— Data for analysis —
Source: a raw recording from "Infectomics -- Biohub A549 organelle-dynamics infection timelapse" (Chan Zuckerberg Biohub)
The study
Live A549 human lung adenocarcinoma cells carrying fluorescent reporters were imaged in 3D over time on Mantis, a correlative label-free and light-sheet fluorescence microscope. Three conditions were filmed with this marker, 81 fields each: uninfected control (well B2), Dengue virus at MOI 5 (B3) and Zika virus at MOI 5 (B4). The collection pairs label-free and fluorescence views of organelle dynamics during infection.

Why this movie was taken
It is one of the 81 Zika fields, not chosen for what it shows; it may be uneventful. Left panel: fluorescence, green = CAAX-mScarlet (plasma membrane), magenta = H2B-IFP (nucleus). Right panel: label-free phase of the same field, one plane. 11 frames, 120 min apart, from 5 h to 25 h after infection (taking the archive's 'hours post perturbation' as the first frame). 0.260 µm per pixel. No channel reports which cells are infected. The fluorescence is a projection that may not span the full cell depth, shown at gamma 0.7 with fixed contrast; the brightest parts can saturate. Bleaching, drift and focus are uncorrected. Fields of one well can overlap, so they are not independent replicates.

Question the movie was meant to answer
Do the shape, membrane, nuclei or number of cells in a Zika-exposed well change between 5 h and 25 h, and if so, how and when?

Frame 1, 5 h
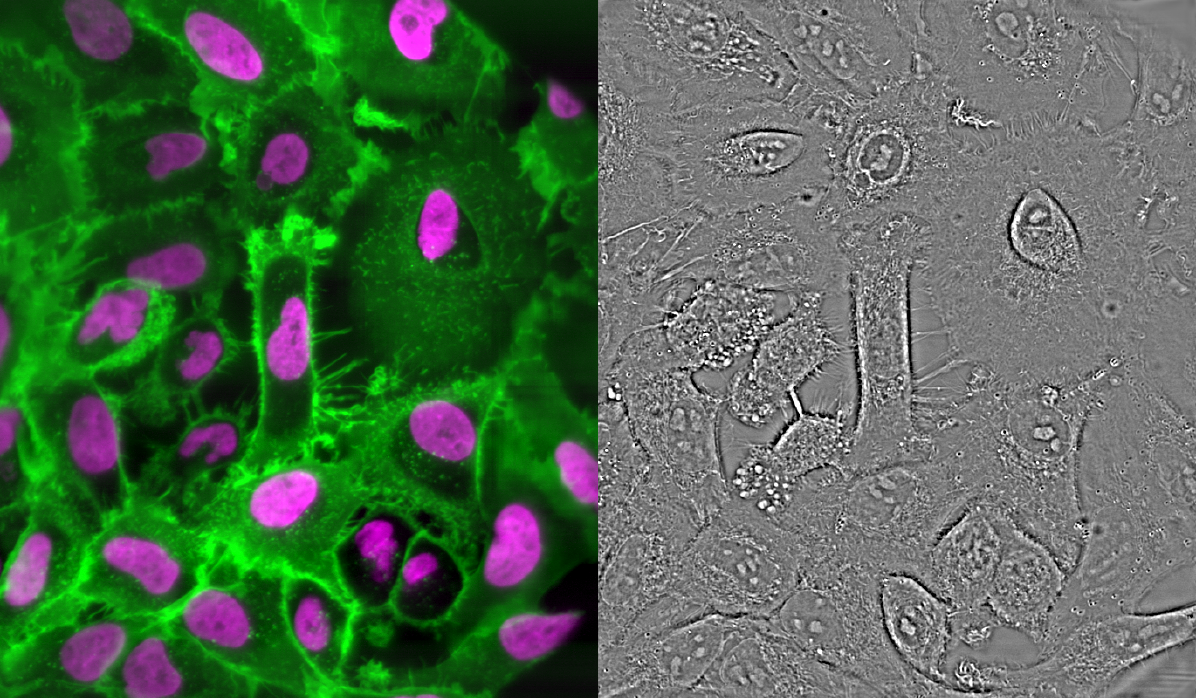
This is a near-confluent sheet of A549 lung epithelial cells, which normally spread, adhere to their neighbours, crawl and divide. CAAX-mScarlet, held in the membrane by a lipid anchor, outlines the cell surface, and H2B-IFP marks chromatin. Zika virus enters by endocytosis and builds its replication sites on ER membranes, which neither marker labels, so the movie can reveal infection only through later effects on shape, nuclei, division or survival.

At 5 h, known flavivirus timing puts infected cells at early translation and genome replication, generally before much progeny is released. Most cells here look healthy: they are flat, with smooth oval nuclei, distinct nucleoli in phase and ruffled, membrane-rich borders. A strap-shaped cell is tethered by fine lateral fibres, either filopodia or retraction fibres left as it narrowed.

The sheet is already uneven. Several small, compact cells beside a gap have deeply notched nuclei, and phase shows clusters of refractile vesicles among them. Flavivirus replication compartments can indent nuclei, but this early, stress or pre-existing variation is at least as likely. Two adjoining cells with little membrane signal and small, irregular nuclei may be recent daughters, though no division has been seen. These cells form the baseline for judging later change.

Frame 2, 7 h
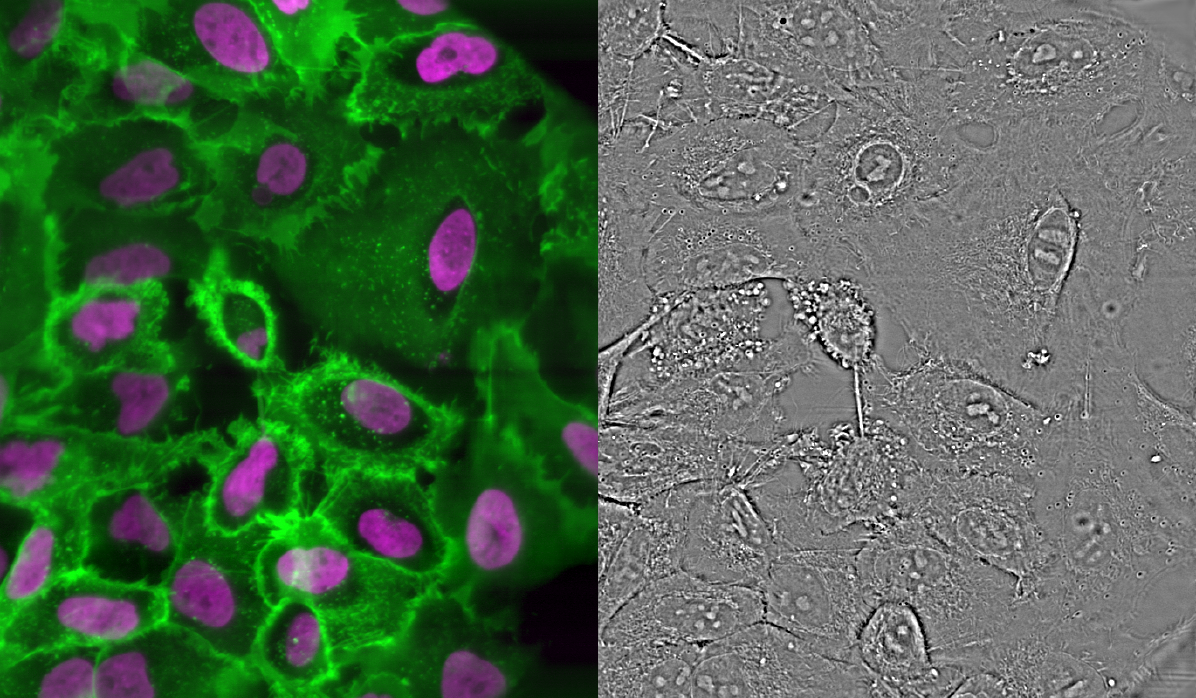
The sheet is remodelling rather than dying: cells have changed shape and neighbours within two hours, with no clear loss of nuclei and no mitotic figure. The strap-shaped cell has lost its long form. Its likeliest successor is a shorter cell nearer the lower group with the same pear-shaped nucleus and, allowing for general fading, the same H2B content. Adhesions at its far end would have released and actomyosin contraction pulled the body in, but a 2 h gap leaves this match uncertain.

Beside the gap, a small cell packed with refractile vesicles has narrowed to a spindle with a dense membrane rim and its nucleus displaced to one end. A thin, taut tether joins it to that shorter cell, and a faint H2B thread about 20 µm long runs along it from nucleus to nucleus. It is therefore probably a chromatin bridge, the kind left when chromosomes fail to separate fully, and tension in it could draw out the lower nucleus. The pairing is odd for sisters: no thread was visible at 5 h, and the small nucleus shows only about a seventh of the other's H2B signal.

Where the two small, irregular nuclei lay, at least one larger, smoother nucleus now occupies a spread cell, mildly supporting post-mitotic daughters. None of this points specifically to Zika.

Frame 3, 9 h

— What to work on —
The reply should reproduce every entry above word for word and contain no pictures.

— Answer section —
Source: a raw recording from "Infectomics -- Biohub A549 organelle-dynamics infection timelapse" (Chan Zuckerberg Biohub)
The study
Live A549 human lung adenocarcinoma cells carrying fluorescent reporters were imaged in 3D over time on Mantis, a correlative label-free and light-sheet fluorescence microscope. Three conditions were filmed with this marker, 81 fields each: uninfected control (well B2), Dengue virus at MOI 5 (B3) and Zika virus at MOI 5 (B4). The collection pairs label-free and fluorescence views of organelle dynamics during infection.

Why this movie was taken
It is one of the 81 Zika fields, not chosen for what it shows; it may be uneventful. Left panel: fluorescence, green = CAAX-mScarlet (plasma membrane), magenta = H2B-IFP (nucleus). Right panel: label-free phase of the same field, one plane. 11 frames, 120 min apart, from 5 h to 25 h after infection (taking the archive's 'hours post perturbation' as the first frame). 0.260 µm per pixel. No channel reports which cells are infected. The fluorescence is a projection that may not span the full cell depth, shown at gamma 0.7 with fixed contrast; the brightest parts can saturate. Bleaching, drift and focus are uncorrected. Fields of one well can overlap, so they are not independent replicates.

Question the movie was meant to answer
Do the shape, membrane, nuclei or number of cells in a Zika-exposed well change between 5 h and 25 h, and if so, how and when?

Frame 1, 5 h
This is a near-confluent sheet of A549 lung epithelial cells, which normally spread, adhere to their neighbours, crawl and divide. CAAX-mScarlet, held in the membrane by a lipid anchor, outlines the cell surface, and H2B-IFP marks chromatin. Zika virus enters by endocytosis and builds its replication sites on ER membranes, which neither marker labels, so the movie can reveal infection only through later effects on shape, nuclei, division or survival.

At 5 h, known flavivirus timing puts infected cells at early translation and genome replication, generally before much progeny is released. Most cells here look healthy: they are flat, with smooth oval nuclei, distinct nucleoli in phase and ruffled, membrane-rich borders. A strap-shaped cell is tethered by fine lateral fibres, either filopodia or retraction fibres left as it narrowed.

The sheet is already uneven. Several small, compact cells beside a gap have deeply notched nuclei, and phase shows clusters of refractile vesicles among them. Flavivirus replication compartments can indent nuclei, but this early, stress or pre-existing variation is at least as likely. Two adjoining cells with little membrane signal and small, irregular nuclei may be recent daughters, though no division has been seen. These cells form the baseline for judging later change.

Frame 2, 7 h
The sheet is remodelling rather than dying: cells have changed shape and neighbours within two hours, with no clear loss of nuclei and no mitotic figure. The strap-shaped cell has lost its long form. Its likeliest successor is a shorter cell nearer the lower group with the same pear-shaped nucleus and, allowing for general fading, the same H2B content. Adhesions at its far end would have released and actomyosin contraction pulled the body in, but a 2 h gap leaves this match uncertain.

Beside the gap, a small cell packed with refractile vesicles has narrowed to a spindle with a dense membrane rim and its nucleus displaced to one end. A thin, taut tether joins it to that shorter cell, and a faint H2B thread about 20 µm long runs along it from nucleus to nucleus. It is therefore probably a chromatin bridge, the kind left when chromosomes fail to separate fully, and tension in it could draw out the lower nucleus. The pairing is odd for sisters: no thread was visible at 5 h, and the small nucleus shows only about a seventh of the other's H2B signal.

Where the two small, irregular nuclei lay, at least one larger, smoother nucleus now occupies a spread cell, mildly supporting post-mitotic daughters. None of this points specifically to Zika.

Frame 3, 9 h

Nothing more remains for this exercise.